Flagship Program · ACCESS

Inclusion as infrastructure,
not as charity.

AID 012970/01/8 — a 24-month program improving socio-healthcare services for children and youth with neuropsychomotor disabilities across six Jordanian governorates. Coordinated by ProSud; co-funded by the Italian Cooperation (AICS).

Duration
Jan 2025 — Jan 2027
Coverage
6 governorates
Beneficiaries
250 children · 250 families
Lead partner
ProSud · with AICS & RIIFS
Overview

A two-year framework, six governorates.

ACCESS equips six first-aid centres across Jordan with neuropsychomotor rehabilitation (NPR) equipment, trains healthcare staff on disability-inclusive care through a Training-of-Trainers model, and supports children and youth (0–17) and their families through coordinated rehabilitation programmes. It is the Order of Malta Jordan's flagship engagement through January 2027.

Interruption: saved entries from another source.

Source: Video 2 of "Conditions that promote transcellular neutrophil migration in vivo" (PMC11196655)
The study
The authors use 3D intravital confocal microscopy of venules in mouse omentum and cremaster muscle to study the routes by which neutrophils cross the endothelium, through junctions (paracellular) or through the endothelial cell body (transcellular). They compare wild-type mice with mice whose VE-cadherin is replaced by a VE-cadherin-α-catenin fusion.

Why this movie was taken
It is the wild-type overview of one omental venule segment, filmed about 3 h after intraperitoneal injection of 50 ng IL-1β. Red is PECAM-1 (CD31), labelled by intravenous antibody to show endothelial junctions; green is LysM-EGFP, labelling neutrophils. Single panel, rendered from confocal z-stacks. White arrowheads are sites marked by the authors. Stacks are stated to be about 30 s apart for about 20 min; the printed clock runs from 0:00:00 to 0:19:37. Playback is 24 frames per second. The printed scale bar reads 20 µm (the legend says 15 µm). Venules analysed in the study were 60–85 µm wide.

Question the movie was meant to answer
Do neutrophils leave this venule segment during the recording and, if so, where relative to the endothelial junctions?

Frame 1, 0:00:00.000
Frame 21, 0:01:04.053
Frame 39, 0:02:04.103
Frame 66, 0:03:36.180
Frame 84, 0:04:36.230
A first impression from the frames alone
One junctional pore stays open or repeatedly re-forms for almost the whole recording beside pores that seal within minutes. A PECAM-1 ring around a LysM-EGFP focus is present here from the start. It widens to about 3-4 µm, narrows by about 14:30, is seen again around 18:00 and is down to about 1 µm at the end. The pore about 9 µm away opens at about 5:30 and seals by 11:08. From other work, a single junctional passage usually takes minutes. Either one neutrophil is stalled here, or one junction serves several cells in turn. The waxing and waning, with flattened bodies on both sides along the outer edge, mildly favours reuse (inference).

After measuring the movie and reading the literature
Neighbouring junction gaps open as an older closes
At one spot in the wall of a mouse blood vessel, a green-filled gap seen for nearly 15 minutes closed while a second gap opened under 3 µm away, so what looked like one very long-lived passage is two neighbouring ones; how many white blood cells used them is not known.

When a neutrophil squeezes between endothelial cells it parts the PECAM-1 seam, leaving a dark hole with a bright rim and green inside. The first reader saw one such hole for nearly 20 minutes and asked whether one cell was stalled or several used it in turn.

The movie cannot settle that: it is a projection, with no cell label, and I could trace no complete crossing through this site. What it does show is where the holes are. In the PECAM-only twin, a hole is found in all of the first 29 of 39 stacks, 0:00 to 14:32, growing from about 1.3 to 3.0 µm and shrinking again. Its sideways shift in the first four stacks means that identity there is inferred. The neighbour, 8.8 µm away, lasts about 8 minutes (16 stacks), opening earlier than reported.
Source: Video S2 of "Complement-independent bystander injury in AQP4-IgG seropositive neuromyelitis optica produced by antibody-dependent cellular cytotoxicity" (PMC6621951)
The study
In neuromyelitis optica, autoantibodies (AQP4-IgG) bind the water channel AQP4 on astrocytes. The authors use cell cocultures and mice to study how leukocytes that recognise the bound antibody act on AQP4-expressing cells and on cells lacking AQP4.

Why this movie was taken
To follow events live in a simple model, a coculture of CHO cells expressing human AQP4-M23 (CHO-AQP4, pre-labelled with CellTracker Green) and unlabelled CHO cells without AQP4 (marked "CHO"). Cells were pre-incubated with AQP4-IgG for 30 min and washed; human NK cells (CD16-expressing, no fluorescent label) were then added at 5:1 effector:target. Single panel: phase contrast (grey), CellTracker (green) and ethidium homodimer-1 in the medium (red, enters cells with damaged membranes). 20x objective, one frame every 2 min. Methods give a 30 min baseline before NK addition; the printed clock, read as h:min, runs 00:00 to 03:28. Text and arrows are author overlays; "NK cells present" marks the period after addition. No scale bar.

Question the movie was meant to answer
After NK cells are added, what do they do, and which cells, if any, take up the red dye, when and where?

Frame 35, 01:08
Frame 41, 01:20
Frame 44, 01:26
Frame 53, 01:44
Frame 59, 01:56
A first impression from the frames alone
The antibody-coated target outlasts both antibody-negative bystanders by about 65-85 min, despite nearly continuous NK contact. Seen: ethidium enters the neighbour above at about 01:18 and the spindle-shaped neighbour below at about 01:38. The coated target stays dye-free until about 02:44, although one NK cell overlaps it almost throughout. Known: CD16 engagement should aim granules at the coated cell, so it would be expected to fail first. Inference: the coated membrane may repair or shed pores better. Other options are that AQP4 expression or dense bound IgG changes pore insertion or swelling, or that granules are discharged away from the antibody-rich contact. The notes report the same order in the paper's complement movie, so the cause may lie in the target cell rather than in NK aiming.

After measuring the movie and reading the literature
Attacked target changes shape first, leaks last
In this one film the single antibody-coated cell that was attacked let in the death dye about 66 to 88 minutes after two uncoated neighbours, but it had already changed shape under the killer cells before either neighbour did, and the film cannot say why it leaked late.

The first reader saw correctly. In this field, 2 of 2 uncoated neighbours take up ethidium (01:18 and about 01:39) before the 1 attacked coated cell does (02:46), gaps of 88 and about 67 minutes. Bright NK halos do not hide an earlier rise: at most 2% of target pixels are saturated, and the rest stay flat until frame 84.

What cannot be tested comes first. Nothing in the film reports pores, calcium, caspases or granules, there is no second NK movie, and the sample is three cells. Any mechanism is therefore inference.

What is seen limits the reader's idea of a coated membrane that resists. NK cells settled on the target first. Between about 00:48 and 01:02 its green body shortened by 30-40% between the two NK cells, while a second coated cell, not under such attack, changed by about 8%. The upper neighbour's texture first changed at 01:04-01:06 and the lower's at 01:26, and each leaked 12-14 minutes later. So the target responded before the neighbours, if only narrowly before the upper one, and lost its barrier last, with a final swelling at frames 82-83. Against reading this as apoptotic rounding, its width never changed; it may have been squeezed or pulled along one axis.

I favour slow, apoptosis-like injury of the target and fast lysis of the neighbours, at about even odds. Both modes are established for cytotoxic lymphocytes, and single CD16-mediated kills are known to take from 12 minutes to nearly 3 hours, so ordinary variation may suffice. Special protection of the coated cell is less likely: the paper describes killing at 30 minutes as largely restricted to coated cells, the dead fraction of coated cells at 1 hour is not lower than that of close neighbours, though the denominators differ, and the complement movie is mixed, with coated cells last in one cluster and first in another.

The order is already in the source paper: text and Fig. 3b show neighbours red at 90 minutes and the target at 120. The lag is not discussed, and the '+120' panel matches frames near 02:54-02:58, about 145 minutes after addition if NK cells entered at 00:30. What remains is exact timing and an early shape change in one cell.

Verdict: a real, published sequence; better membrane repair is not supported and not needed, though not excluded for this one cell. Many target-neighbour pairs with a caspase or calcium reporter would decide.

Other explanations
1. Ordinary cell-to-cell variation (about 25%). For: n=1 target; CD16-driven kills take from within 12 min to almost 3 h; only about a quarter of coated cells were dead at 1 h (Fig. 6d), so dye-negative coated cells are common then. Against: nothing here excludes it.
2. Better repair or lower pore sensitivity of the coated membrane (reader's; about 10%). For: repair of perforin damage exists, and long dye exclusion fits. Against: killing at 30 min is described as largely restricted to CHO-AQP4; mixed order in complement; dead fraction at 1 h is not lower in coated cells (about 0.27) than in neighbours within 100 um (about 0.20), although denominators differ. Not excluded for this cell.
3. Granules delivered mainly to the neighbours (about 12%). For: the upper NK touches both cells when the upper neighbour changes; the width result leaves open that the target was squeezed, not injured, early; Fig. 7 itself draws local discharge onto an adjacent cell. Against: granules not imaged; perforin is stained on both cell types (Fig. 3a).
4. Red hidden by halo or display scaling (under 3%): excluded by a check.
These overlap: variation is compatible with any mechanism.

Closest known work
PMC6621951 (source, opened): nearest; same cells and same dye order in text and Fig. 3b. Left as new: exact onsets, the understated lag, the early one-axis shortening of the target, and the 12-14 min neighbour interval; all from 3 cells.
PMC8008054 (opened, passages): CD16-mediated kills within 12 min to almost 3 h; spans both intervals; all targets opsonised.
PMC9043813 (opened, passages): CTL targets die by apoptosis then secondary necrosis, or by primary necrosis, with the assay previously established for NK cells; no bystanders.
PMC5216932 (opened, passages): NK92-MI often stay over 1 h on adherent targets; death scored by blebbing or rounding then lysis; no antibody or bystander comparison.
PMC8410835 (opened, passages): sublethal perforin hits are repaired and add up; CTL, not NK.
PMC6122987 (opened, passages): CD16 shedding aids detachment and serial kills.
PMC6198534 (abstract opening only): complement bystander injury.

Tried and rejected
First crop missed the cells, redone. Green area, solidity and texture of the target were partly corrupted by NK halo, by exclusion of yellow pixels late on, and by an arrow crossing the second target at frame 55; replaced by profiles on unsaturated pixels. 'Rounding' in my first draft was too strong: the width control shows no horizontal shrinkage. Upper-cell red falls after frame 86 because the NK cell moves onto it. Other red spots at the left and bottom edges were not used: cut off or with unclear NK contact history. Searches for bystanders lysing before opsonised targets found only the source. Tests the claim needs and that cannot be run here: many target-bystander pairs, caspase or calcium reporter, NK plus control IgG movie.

The programme is led by Progetto Sud (ProSud) as the applicant entity, with Order of Malta Jordan NGO and the Royal Institute for Inter-Faith Studies (RIIFS) as project partners. Local implementation runs through OLOPC (Our Lady of Peace Center, five centres) and JOHUD (Jordanian Hashemite Fund for Human Development, Mutah centre), with the Italian Hospital of Karak as clinical reference. Co-funded by the Italian Agency for Development Cooperation (AICS).

Implementation covers six governorates — Amman, Mafraq, Zarqa, Ajloun, Aqaba, and Karak — with centres located in Amman, Mafraq, Zarqa, Anjara, Aqaba, and Mutah. The programme has two pillars: a socio-healthcare pillar (equipment, training, rehabilitation services) and a social inclusion pillar (an SH-HUB providing orientation, community seminars across all six governorates, and an international forum on health rights and inclusion).

Where we work

Six governorates, one standard.

I.
Amman
Capital governorate — partner first-aid centre and central training site.
II.
Mafraq
Northern governorate with a large refugee population — partner OLOPC centre.
III.
Zarqa
Industrial belt north-east of Amman — second-highest population density in Jordan.
IV.
Ajloun
Northern hill country — partner centre in Anjara.
V.
Aqaba
Southern coast on the Red Sea — partner centre serving the south.
VI.
Karak
Southern governorate — partner JOHUD centre in Mutah; Italian Hospital of Karak provides clinical supervision.
Three outcomes

What inclusion as infrastructure means.

I.

Equipped centres

Six first-aid centres equipped with medical and assistance devices for neuropsychomotor rehabilitation. Direct target: 250 children and youth (0–17) and approximately 250 families across the six governorates.

II.

Staff capacity

A Training-of-Trainers (ToT) curriculum on neuropsychomotor rehabilitation — directly trains 9 healthcare operators (7 OLOPC, 2 JOHUD) who in turn train ~60% more across the partner network.

III.

Community reach

An SH-HUB (fixed and mobile) provides orientation and information to families. Twelve community seminars and one international forum reach approximately 5,000 participants on health rights and social inclusion across the six governorates.

The Order of Malta: a symbol of healing and hope

Inclusion is a system — and we're building one.